:: Your task ::
State how many lines of the entries hold the string "pluripotent", and output nothing but that count.

┄┄┄┄┄┄┄┄┄┄┄┄┄┄┄┄┄┄┄┄

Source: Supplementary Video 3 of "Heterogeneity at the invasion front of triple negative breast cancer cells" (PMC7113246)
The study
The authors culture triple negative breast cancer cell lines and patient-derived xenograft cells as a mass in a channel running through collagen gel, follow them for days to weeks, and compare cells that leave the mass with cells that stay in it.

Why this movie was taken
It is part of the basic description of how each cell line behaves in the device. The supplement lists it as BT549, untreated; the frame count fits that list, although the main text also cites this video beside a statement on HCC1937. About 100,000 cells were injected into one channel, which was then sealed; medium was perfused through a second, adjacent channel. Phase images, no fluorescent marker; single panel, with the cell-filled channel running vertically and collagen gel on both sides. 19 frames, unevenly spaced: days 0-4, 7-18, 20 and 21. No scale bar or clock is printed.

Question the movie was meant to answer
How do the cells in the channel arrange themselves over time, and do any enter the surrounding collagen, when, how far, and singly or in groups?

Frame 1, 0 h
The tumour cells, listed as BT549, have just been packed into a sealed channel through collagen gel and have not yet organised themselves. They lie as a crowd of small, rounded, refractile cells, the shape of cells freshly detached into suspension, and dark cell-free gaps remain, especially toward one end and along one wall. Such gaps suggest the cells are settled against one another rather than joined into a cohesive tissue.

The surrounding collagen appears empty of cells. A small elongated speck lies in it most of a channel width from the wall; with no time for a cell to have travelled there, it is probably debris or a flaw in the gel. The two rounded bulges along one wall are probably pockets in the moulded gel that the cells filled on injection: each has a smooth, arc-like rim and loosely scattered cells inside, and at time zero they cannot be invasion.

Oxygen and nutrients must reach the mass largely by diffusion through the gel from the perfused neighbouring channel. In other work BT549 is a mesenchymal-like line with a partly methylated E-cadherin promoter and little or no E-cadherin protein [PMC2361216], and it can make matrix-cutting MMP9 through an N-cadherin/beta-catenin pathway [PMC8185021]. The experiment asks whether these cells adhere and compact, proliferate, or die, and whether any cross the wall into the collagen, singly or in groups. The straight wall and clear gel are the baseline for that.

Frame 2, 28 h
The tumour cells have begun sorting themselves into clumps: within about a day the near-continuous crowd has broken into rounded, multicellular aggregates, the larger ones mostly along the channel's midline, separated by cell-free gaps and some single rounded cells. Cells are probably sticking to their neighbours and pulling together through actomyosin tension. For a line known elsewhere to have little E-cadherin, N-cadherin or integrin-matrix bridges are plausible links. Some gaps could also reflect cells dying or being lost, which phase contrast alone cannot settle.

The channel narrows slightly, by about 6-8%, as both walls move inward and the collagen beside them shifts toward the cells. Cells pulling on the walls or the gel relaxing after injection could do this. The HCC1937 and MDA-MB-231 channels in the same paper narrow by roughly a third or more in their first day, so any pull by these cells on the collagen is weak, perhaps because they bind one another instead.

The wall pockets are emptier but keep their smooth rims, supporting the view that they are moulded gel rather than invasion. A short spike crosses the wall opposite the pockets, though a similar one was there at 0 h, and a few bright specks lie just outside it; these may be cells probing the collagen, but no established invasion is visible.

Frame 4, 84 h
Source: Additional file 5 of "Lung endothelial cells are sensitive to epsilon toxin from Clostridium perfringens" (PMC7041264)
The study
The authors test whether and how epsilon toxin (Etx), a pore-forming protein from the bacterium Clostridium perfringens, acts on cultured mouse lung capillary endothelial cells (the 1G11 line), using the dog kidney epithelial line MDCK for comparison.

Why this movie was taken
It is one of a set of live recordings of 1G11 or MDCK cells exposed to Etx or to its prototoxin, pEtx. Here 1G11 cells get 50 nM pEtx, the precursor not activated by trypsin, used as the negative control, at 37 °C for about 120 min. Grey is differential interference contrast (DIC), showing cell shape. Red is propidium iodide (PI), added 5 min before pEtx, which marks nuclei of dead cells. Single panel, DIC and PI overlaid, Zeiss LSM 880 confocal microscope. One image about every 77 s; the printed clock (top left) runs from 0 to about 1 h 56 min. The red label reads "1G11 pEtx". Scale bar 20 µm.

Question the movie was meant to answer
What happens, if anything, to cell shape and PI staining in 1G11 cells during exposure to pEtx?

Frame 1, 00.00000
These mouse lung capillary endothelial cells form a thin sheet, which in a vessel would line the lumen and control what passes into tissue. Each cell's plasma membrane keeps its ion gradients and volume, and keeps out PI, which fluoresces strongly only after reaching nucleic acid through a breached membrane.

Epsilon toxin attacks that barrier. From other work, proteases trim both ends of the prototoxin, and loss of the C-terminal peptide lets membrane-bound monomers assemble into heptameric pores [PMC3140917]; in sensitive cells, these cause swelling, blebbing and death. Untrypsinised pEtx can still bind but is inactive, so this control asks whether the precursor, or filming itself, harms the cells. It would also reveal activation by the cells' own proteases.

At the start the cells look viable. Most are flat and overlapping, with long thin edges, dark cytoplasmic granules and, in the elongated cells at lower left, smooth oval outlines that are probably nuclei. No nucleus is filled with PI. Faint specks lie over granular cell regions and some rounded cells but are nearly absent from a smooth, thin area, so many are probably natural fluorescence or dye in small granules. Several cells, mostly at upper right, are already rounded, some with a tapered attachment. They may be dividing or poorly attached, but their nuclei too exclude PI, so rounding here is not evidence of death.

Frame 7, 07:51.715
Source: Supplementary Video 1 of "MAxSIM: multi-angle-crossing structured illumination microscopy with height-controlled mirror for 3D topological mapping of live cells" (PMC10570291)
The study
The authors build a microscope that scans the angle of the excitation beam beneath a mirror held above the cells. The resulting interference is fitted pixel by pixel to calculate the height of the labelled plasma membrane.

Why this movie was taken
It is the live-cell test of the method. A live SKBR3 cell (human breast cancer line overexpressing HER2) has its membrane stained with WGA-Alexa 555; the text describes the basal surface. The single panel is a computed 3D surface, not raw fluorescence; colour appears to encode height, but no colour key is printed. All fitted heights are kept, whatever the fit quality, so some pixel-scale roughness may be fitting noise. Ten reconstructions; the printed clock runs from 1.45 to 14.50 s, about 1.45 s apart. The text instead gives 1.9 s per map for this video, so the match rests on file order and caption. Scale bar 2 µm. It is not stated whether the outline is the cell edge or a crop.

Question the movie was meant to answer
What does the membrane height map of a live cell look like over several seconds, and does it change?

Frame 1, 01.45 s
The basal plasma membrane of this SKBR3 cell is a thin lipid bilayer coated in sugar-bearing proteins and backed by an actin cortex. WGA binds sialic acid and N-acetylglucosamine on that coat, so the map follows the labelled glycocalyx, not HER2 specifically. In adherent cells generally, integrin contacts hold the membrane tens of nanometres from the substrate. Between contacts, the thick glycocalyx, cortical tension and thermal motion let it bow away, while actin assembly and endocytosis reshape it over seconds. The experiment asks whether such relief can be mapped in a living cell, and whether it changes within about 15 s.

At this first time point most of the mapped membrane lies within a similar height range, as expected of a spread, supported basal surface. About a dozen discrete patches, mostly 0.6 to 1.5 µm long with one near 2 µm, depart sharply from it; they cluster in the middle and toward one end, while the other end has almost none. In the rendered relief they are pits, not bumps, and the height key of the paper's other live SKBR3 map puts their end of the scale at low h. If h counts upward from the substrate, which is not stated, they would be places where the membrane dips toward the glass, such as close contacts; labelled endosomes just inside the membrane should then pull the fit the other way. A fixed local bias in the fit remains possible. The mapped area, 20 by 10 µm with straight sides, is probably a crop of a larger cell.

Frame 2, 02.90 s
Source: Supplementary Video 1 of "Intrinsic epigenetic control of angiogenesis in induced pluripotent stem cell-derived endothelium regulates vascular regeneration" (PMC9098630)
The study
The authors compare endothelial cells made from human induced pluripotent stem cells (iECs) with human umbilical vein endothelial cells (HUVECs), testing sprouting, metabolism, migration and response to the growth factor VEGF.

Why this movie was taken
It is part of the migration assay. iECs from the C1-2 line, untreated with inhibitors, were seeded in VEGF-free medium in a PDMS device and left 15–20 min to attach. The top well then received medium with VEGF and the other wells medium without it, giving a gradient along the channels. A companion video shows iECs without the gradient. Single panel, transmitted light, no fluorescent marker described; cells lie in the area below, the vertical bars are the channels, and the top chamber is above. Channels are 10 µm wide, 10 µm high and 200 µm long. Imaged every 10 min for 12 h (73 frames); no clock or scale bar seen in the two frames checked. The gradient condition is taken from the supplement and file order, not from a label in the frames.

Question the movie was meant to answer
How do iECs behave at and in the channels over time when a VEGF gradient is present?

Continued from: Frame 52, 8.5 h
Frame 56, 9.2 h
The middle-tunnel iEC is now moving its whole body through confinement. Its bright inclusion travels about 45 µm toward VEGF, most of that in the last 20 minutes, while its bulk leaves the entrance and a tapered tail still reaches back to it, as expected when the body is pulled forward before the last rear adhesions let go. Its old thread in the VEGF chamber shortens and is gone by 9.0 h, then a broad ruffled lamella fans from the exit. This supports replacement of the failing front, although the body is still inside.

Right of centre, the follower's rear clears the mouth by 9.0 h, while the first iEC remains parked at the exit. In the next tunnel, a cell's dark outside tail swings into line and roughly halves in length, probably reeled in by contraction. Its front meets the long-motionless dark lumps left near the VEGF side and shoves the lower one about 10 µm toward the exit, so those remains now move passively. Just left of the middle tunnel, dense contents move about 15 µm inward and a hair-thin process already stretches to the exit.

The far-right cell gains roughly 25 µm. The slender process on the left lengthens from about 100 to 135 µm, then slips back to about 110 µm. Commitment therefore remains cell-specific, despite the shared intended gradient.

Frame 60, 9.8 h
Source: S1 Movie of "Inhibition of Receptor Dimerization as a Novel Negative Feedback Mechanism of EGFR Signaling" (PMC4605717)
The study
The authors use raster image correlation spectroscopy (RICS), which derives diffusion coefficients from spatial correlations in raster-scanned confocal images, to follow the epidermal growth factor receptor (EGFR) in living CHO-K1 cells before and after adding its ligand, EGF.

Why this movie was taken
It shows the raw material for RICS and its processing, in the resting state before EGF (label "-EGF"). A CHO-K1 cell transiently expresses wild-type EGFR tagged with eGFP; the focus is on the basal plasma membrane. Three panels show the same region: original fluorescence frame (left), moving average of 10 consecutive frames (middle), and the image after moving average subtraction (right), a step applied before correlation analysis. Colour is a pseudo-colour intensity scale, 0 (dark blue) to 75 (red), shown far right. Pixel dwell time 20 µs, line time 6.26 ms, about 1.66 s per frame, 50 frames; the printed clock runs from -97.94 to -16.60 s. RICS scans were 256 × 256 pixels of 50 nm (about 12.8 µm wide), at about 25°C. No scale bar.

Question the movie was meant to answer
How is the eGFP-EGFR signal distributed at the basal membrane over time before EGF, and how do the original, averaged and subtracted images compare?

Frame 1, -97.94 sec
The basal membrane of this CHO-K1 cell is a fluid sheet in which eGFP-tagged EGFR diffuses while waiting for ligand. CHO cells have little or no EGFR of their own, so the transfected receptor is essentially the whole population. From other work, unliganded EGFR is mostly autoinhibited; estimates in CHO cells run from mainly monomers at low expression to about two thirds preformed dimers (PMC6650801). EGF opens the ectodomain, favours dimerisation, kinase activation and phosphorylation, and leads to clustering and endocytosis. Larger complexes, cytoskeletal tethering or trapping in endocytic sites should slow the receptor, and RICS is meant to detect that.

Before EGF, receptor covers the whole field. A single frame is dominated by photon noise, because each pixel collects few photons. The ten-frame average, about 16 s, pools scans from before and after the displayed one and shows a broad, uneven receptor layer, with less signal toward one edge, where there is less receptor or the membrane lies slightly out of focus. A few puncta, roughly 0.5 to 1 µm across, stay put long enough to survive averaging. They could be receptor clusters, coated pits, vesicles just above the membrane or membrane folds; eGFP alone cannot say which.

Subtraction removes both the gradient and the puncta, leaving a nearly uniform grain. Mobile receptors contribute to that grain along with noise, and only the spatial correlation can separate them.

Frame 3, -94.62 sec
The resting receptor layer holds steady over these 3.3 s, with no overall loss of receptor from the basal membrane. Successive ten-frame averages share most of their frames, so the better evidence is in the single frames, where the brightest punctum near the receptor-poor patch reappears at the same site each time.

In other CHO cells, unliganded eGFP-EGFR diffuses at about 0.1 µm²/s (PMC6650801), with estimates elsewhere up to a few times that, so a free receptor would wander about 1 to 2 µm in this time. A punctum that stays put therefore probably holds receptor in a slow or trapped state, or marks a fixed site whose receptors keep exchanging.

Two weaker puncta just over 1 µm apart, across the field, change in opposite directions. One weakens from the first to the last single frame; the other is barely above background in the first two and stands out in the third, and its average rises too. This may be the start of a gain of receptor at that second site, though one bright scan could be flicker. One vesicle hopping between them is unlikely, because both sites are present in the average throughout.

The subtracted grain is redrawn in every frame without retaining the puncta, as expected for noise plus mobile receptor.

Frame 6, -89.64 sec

┄┄┄┄┄┄┄┄┄┄┄┄┄┄┄┄┄┄┄┄

:: Task answer ::
2